LeetCode-209 - Subarray with minimum length

the subarray with the smallest length

Topic description: Given an array of n positive integers and a positive integer target .

Find the smallest contiguous subarray [nums ~l~, nums~l+1~​​, ..., nums~r-1~, nums~r~] in the array that satisfies its sum ≥ target, and returns its length. Returns 0 if no matching subarray exists.

For example descriptions, please refer to the official website of LeetCode.

Source: LeetCode
Link: https://leetcode-cn.com/problems/minimum-size-subarray-sum/
The copyright belongs to Lingkou Network. For commercial reprints, please contact the official authorization, and for non-commercial reprints, please indicate the source.

Solution 1: Sliding window

First, judge the special case, if the array is empty, return 0 directly.

Otherwise, the sliding window method is used to determine whether there is the smallest continuous subarray. The specific processing logic is as follows:

• First, declare the left and right boundaries of the sliding window, and use minLen to record the length of the smallest contiguous subarray;
• Traverse the array until the right boundary traverses to the last number position of the original array;
• Calculate the sum of the continuous subarrays of the current range, and judge whether the current sum is smaller than the target. If not, move the left border of the window to the right, and judge whether the current continuous length is the smallest; The right border is shifted to the right.

Finally, judge whether minLen has been found, and return 0 if it does not exist; otherwise, return minLen.

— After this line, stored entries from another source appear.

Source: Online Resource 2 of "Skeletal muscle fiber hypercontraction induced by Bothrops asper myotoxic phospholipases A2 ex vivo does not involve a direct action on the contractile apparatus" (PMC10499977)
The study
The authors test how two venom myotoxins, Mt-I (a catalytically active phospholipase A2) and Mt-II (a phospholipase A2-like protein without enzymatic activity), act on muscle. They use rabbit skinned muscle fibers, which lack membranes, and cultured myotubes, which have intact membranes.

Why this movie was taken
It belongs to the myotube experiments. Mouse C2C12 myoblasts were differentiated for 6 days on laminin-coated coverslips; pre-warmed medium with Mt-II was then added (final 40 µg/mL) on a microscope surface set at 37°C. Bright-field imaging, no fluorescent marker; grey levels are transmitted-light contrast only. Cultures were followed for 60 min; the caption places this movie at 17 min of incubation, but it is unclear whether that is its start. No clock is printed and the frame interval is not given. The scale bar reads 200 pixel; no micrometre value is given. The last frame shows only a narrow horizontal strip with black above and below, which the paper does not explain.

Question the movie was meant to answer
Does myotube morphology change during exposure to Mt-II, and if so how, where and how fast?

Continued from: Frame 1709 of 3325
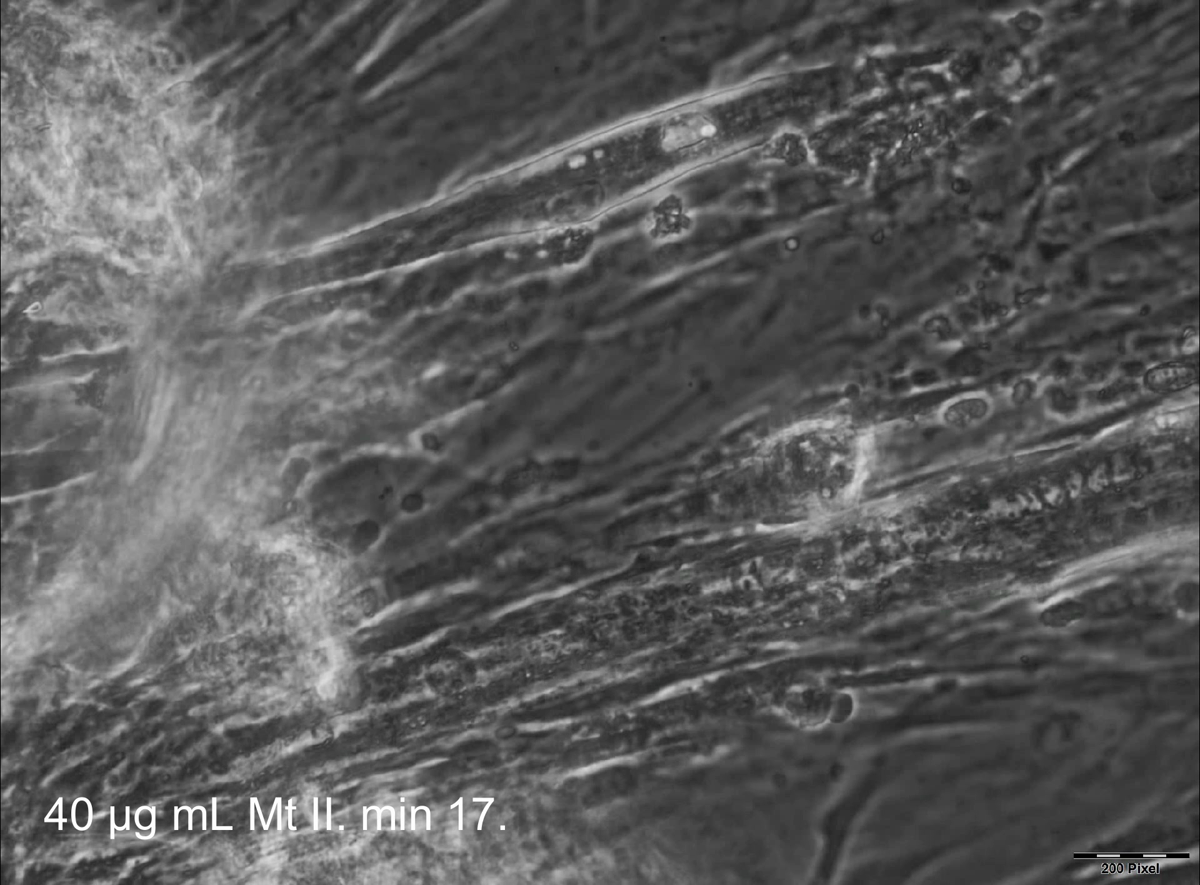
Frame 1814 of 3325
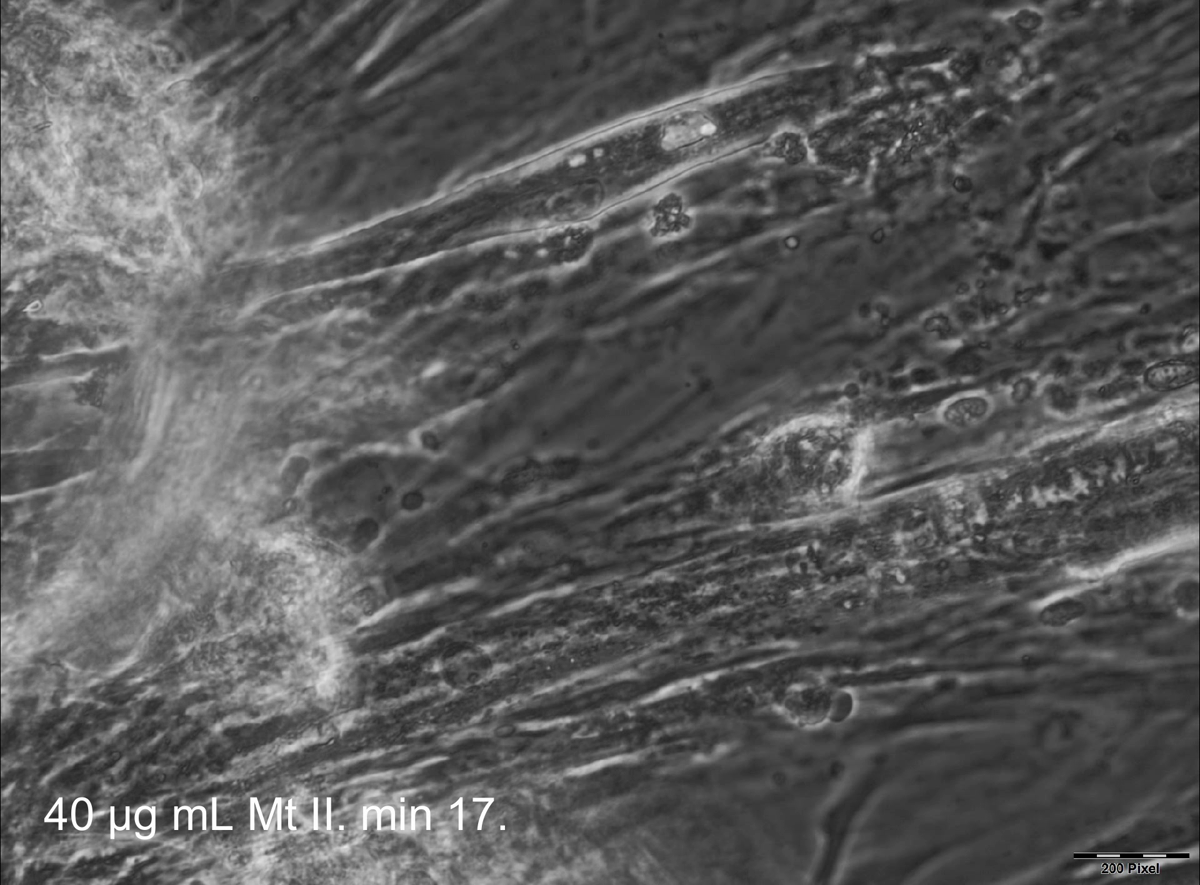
An elongated myotube away from the dense clumps is now shortening internally: its granular contents slide steadily along its axis, away from the clumps. Below the fixed, bright-rimmed cell, a granular patch travels roughly half a scale bar and condenses into bands lying across the myotube. Granules closer to the clumps follow a little more slowly, leaving a smoother, more fibrous stretch behind. The row of vesicles ahead moves too, but only a third to a half as far, so the material between is compacting rather than the whole cell drifting. The clumps, compact paired cells and upper elongated cells hold still.

Probably calcium-activated myofilaments are pulling contents toward a still-anchored part of the cell, with the crossbands as early hypercontraction zones. Release of a tense myotube from laminin could look the same, and granules could be carried by cytoplasmic flow, although the smooth fall in movement along the axis fits a strained, connected material better than flow. The bright edge on the myotube's lower side sharpens and begins to draw back in the same direction near the end, which may mark lifting from the substrate. The apparent rest in my last note therefore applied only to that first clump; remodelling is staggered between myotubes, and no blebs or bursting are visible here.

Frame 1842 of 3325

 public class LeetCode_209 {
    /**
     * 滑动窗口
     *
     * @param target 目标值
     * @param nums   原数组
     * @return
     */
    public static int minSubArrayLen(int target, int[] nums) {
        // 如果数组为空，直接返回0
        if (nums == null || nums.length == 0) {
            return 0;
        }
        // 记录最小的连续子数组的长度
        int minLen = Integer.MAX_VALUE;
        // 滑动窗口的左右边界
        int left = 0, right = 0;
        // 遍历直到右边界遍历到原数组的最后一个数字位置
        while (right < nums.length) {
            int sum = 0;
            // 计算当前范围的连续子数组的和
            for (int i = left; i <= right; i++) {
                sum += nums[i];
            }
            // 判断当前的和是否比target小，如果不小于，则将窗口的左边界右移，并且判断当前的连续长度是否是最小的；如果小于，则将窗口的右边界右移
            if (sum >= target) {
                minLen = Math.min(minLen, right - left + 1);
                left++;
            } else {
                right++;
            }
        }

        if (minLen == Integer.MAX_VALUE) {
            return 0;
        }
        return minLen;
    }

    public static void main(String[] args) {
        // 测试用例一，期望输出： 2
        System.out.println(minSubArrayLen(7, new int[]{2, 3, 1, 2, 4, 3}));
        // 测试用例二，期望输出： 0
        System.out.println(minSubArrayLen(11, new int[]{1, 1, 1, 1, 1, 1, 1, 1}));
    }
}

[Daily Message] Life is like climbing a mountain, but finding a way to a mountain is a learning process. During this process, we should learn to be firm and calm, and learn how to find vitality from panic.